劉建樹臉色一下子變得蒼白,因為沈七夜一句話正戳中他的心窩。
範學進雖然成天圍著他轉,但說白了也是因為他有錢,跟著他做狗腿有莫大好處。周瑩也是一樣,要是自己沒錢,她恐怕連正眼都不會看自己一眼!
“你就算不承認,也沒關係。我抓你到這裡來,也不是來審案子的。要審案子我直接把你們三個丟進警局就完事了,何必費那麼多功夫。”
劉建樹惶恐的問道:“那......那你想做什麼?”
“很簡單,楚家傑所遭受的罪過,我要你也親身體驗一下!我要讓你知道,什麼叫濃煙滾滾,什麼叫煙熏火燎,什麼叫——窒息!”
說完話,沈七夜看向高海:“高兄弟,麻煩你了。”
高海一點頭,一轉身朝倉庫深處走去。沒多會,他取來了一個很大的密封麻袋。劉建樹隔著老遠,就聞到一股強烈的煙味,時不時的從麻袋裡散發出來。

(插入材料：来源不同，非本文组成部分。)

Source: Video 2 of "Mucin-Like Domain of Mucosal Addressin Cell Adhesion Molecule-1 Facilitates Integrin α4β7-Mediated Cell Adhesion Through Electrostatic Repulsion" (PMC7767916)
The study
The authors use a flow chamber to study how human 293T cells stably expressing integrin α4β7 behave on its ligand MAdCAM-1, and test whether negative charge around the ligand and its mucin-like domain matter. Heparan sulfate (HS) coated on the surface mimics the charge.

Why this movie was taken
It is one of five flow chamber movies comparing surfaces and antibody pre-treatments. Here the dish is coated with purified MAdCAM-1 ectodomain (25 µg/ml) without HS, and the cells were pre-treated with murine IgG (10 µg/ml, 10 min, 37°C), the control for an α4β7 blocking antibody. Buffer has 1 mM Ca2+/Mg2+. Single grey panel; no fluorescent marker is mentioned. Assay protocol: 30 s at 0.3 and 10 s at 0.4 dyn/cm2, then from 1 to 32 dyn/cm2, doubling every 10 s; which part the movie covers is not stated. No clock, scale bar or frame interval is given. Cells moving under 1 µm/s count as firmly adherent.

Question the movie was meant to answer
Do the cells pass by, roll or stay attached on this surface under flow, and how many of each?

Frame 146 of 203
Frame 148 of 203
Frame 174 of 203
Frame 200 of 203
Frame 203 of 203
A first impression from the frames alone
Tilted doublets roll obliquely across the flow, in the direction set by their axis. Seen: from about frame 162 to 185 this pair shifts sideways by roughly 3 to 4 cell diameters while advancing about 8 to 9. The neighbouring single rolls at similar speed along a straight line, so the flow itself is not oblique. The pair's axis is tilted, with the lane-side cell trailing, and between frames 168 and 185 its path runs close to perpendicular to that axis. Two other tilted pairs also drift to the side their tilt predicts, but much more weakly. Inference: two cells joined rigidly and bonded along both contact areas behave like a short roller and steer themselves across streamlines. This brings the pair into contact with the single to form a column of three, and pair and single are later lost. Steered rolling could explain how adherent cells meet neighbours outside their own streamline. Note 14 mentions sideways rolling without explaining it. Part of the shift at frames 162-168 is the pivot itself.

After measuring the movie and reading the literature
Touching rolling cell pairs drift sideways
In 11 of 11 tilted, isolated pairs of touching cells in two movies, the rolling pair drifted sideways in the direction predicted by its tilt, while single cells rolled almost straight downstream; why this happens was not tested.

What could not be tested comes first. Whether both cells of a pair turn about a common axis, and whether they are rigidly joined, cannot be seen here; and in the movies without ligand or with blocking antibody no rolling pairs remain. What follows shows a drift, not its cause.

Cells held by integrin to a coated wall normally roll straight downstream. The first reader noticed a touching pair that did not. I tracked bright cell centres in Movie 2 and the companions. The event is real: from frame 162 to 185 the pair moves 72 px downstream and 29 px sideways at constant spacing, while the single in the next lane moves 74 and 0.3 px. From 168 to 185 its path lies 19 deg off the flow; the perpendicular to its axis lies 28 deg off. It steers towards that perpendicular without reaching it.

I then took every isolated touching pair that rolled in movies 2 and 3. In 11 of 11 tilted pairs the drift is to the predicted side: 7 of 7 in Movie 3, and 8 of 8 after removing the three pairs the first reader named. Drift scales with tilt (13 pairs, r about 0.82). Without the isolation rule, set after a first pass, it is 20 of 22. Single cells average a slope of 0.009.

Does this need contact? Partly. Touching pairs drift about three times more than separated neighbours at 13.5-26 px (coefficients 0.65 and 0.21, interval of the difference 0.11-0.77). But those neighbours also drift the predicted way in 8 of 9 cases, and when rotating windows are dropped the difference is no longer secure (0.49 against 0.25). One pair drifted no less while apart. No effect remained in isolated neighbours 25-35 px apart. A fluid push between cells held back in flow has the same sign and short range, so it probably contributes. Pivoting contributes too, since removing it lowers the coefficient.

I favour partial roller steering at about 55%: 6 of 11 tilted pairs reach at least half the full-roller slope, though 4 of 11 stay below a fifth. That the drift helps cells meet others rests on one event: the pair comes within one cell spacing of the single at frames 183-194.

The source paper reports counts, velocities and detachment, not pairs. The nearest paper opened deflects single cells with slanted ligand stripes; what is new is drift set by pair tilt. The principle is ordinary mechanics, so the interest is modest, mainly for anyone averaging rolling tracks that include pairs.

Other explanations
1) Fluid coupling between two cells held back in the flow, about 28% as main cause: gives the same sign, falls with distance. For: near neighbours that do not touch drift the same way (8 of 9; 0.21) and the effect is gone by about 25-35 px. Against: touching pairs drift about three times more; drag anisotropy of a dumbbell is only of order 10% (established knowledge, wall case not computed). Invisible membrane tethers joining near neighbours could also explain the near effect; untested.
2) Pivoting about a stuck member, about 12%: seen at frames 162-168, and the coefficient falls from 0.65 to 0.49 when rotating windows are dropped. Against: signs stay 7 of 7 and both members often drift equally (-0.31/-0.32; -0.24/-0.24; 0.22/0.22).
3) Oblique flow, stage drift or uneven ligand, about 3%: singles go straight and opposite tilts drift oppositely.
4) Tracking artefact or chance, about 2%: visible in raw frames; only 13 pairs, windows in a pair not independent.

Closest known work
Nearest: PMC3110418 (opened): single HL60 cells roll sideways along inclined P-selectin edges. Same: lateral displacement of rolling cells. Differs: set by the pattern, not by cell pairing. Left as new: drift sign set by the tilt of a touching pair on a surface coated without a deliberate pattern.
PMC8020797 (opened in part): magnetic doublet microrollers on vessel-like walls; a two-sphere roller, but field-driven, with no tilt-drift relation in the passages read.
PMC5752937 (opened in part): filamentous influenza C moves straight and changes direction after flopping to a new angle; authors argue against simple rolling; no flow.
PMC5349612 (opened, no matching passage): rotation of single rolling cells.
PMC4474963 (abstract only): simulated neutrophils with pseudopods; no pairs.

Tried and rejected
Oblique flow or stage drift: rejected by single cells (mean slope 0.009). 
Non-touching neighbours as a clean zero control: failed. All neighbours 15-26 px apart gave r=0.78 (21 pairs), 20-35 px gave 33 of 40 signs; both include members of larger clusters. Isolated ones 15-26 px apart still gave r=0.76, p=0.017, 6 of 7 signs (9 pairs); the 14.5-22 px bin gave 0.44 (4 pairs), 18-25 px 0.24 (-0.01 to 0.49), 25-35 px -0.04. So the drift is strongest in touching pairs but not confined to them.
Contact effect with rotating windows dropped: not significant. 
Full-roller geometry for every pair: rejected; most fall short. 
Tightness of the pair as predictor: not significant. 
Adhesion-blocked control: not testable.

他的眼睛裡充滿了驚恐,因為他已經知道了沈七夜想要幹嘛了。
“你......你要幹嘛!”
沈七夜淡淡的笑了笑:“沒什麼,麻袋裡只不過是一些點著了的枯枝和木柴而已。你放心,火已經滅了,不會把你燒死的。”
說話間,高海已經走到劉建樹身邊,他開啟麻袋口,然後抓起劉建樹的腦袋,就要往塞進麻袋裡。
劉建樹被煙燻得眼睛都睜不開了,他大聲說道:“沈七夜,你......你這是謀殺!我要是死了,我爸絕對不會放過你的!”
“你爸?”沈七夜冷笑一聲,“他算個什麼東西!就算你爸在我面前,我想要教訓你,他也不敢有半句話!”
沈七夜朝高海使了個眼色,高海手上加大力度,強行把劉建樹的腦袋塞進麻袋,並且把袋口給紮緊。
劉建樹腦袋被塞進麻袋,剛想喘口氣,就只感覺一陣濃煙被吸入肺裡。他趕緊屏住呼吸,阻止濃煙進肺。
不過憋了沒多久,他就感覺自己要窒息了。於是在本能的驅使下,他只能重新張開嘴呼吸。可是剛吸了一口氣,他就被嗆得劇烈咳嗽起來。
越是咳嗽,那滾滾濃煙就越是往肺裡面鑽。濃煙進入肺部,又讓他不停咳嗽。
短短不到一分鐘的時間,劉建樹感覺自己快要死了。他不能喘氣,因為一喘氣就要咳嗽。可是不喘氣,又會因為缺氧而感覺異常難受。
這種滋味,簡直比死還難受!
就在劉建樹快失去意識的時候,沈七夜朝高海揮了揮手,高海把劉建樹的腦袋,從麻袋裡揪了出來。
劉建樹終於能呼吸道新鮮空氣,他大口大口的喘氣,真有一種死而復生的感覺。
“怎麼樣,窒息的滋味,不好受吧?”沈七夜冷冷的說道。